First, we teach them to love God with all their hearts and to believe in Jesus Christ as the only Savior. God is sovereign. He rules the nations. We must submit to Him. Because His nature is Triune, He calls us to relationship and family and society and calls it good. We must bear His image in these bonds. When we sin and break fellowship, His Son offers forgiveness and peace. That is the evangel. We must repent and believe and receive and walk in Christ. Any attempts at peace among men without Him will not work for long.

Second, we teach them history. We’re learning where we came from and the many blessings that we all enjoy because men in previous generations worked and served to give us a good foundation. As Samuel Johnson put it,

A contempt of the monuments and the wisdom of the past, may be justly reckoned one of the reigning follies of these days, to which pride and idleness have equally contributed.

We benefit from their wisdom, watching them work through why they wanted what they did and what problems they envisioned. It profits us to read their arguments about states and nations and what forms of government would make a better union and what challenges come to those governments.

But beyond the content of the curriculum, we also make them read a lot of it. We ask them to memorize Latin and write multiple papers each week and participate in the discussion. And then we tell them that they are not entitled to a good grade even if they work hard. They are not entitled to graded papers which are red ink free zones. They are not entitled to have everything exactly the same as their fellow classmates. This isn’t mean, but it is surprisingly political. This is part of what it means to be free.
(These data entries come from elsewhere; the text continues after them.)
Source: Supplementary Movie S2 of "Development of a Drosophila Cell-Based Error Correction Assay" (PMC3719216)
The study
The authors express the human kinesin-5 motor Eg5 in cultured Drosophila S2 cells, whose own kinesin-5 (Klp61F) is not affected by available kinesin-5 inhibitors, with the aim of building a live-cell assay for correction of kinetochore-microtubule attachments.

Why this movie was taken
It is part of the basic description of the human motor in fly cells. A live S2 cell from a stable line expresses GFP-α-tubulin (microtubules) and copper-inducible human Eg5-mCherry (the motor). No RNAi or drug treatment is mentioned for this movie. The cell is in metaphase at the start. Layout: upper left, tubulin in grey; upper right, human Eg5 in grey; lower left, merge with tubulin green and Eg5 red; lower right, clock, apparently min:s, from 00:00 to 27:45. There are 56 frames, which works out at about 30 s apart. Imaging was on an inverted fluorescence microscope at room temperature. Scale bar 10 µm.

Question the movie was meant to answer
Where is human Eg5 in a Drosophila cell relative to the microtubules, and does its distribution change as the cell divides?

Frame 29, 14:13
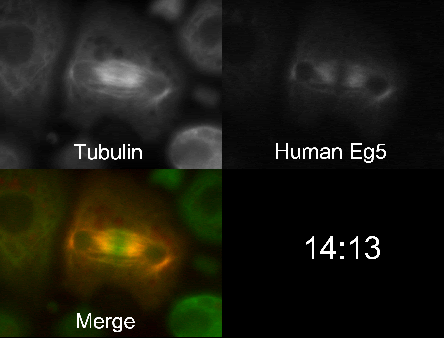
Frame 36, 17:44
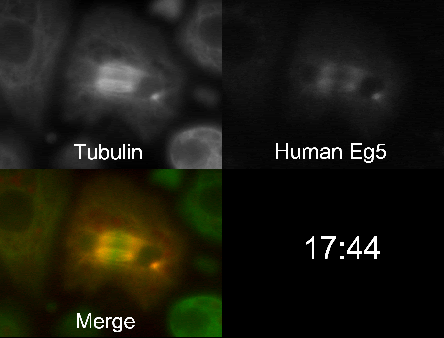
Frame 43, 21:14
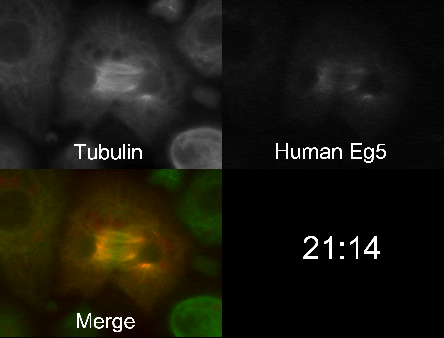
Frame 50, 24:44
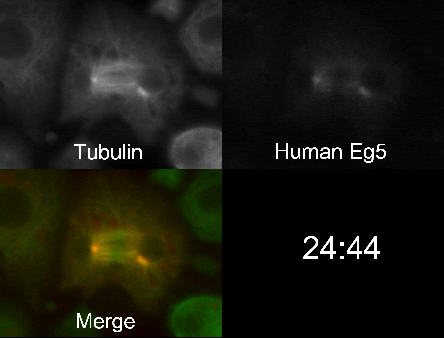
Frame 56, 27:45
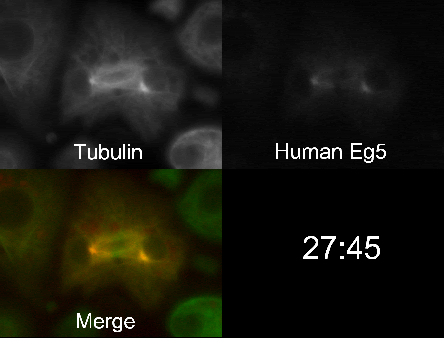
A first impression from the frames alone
Presumed centrosome travels around its daughter nucleus to face the central spindle, and a second focus appears in the mirror position. Seen: a compact focus of tubulin and Eg5 starts behind one chromatin zone, moves along its edge between 14:13 and 21:14, reaches the barrel corner by about 23:14 and then shifts toward the middle of the barrel end. A focus lies at the other barrel end from 22:14. Established knowledge: centrosome movement toward the intercellular bridge is reported in zebrafish and human cells (PMC8933627). Here it occurs with a broad, unpinched central spindle, so a narrow bridge is apparently not needed. Inference: microtubules linking aster and barrel could pull it, or the nucleus could rotate and carry it.

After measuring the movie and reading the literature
A spindle-pole focus travels around its daughter nucleus
In one dividing fly cell, the bright focus at one of its two spindle poles (presumably a centrosome) moved about 120 degrees around its daughter nucleus toward the sister nucleus while the microtubule band between them was still broad; a focus also appeared at the band's other end, but how it got there was not seen.

This is one cell and one fully followed focus. There is no centriole marker, chromatin marker, depth information or telophase without Eg5, so identity and cause are not tested.

When an animal cell finishes mitosis, each centrosome sits on the far side of its daughter nucleus, where it had been a spindle pole. In this Drosophila S2 cell, one apparently does not stay there. A compact focus of tubulin and human Eg5, continuous with the anaphase pole, slides along the edge of the right daughter nucleus. Its bearing turns from 22 degrees off the outward axis at frame 30, through 90 at frame 42, to 140 at frame 56, at 2.4-3.2 um from the nuclear centre. Kymographs in both channels show one unbroken line. Between frames 30 and 43 the focus moves 3.9 um and the nucleus 0.7 um. Drift is 0.2 pixels or less, and a focus or display step at frames 37-38 does not interrupt the track. Radiating fibres make a centrosome the natural reading.

Some measurements limit this. From frame 43 to 56 the nucleus moves 1.6 um and the focus 1.8 um, so the last part of the swing is not clearly the focus's own movement. The bearing twice steps back. From about frame 46 the focus is elongated and meets the barrel corner, with the two channels' peaks about 1 um apart at frames 47-48.

The left side is weaker. Its polar focus fades by frame 32, leaving faint branches, and a focus brightens at the barrel end in frames 44-46. The same tracking that follows the right focus loses this one. Arrival from another plane and gathering of microtubule ends both remain open; barrel-end narrowing does not decide, because the equator narrows too.

The barrel is 5-7 um wide during most of the travel, so the movement began without a narrow bridge in this cell. Pulling by fibres, motors and nuclear rotation are all untested. Of five other movies, two reach telophase and neither can test it.

The source paper places Eg5 on centrosomes, midzone and midbody, without describing such a path. The nearest paper shows mammalian centrioles migrating along the new nuclear envelope, usually towards the bridge, in 44-75% of cells; zebrafish and HeLa cells behave similarly. What is left as new is a finely sampled fly example with an early start. Ten title-and-abstract searches found no S2 report. A new case of a known kind, of modest interest.

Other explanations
1) Focus is converging central-spindle minus ends. Right: about 7%; against, it exists at the pole before and during travel; for, it merges with the barrel corner late. Left: about 40%; for, it rises in place over about 1.5 min and the barrel end narrows; against, the equator narrows as well and the pole-side focus had gone.
2) Nucleus rotates carrying an attached centrosome: about 25%, a variant of mechanism. For, constant radius. Against, nearby dark vesicles show no obvious sweep (by eye only, and outside the nucleus). Not testable.
3) Nucleus moves past a fixed focus: rejected for f30-43 (0.7 against 3.9 um), about 2%; NOT rejected as a contributor for f43-56 (1.6 against 1.8 um).
4) Drift, refocus or display change: about 2% for the right track. Change of plane may explain loss of the left focus, though loss began at f31, before the f37-38 step.
5) Eg5 overexpression, or a cell failing cytokinesis: cannot tell.

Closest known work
NEAREST, PMC2893098 (opened): centrin-EGFP and mCherry-tubulin in HeLa, MCF 10A, KP-7.7. Centrioles or the whole centrosome migrate along the new nuclear envelope before abscission, usually one way towards the bridge, in 44-75% of cells by line, differing between daughters. Same: route, direction, stage, difference between daughters. Differs: mammalian, centriole marker, 10 min frames. Left as new: one fly S2 cell, 30 s sampling, start with a 5-7 um wide midzone, Eg5-expressing.
PMC8933627 (opened): zebrafish and HeLa centrosomes move to the cytokinetic bridge, Rab11 and pericentrin dependent, the oldest sometimes followed by the youngest; centrosome age is known there and not here.
PMC3080273 (opened by keyword): S2 anaphase B timing and lengths; the passages returned give no telophase centrosome path.
PMC2850381, PMC10791920 (abstracts only): nucleus-centrosome linkage at mitotic entry.
Ten searches returned no report of this path in S2 cells; they cover titles and abstracts of open papers only, so absence is weak evidence.

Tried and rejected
Drift and the f37-38 refocus as causes of the right track. Nuclear translation as the cause in f30-43; it could not be rejected as a contributor in f43-56. Brightest-spot detection, which jumped to the barrel in early frames; replaced by continuity tracking. Following the left focus with the same kymograph that follows the right one: lost after f32-36. Barrel-end narrowing as specific proof of convergence: fails, since the equator narrows too. Repeats in Movies 1 and 6: not testable. Nuclear rotation: no landmark.

The solution to our national woes starts with the Spirit. We can glean wisdom from history. And the responsibility for it is individual. We cannot keep expecting others, especially experts or professionals or legislators or judges or presidents, to fix it for us. We must work on what is in front of us, be faithful in the little we’ve been given, and a generation of willing workers will, by God’s grace, at least challenge the laziness that be.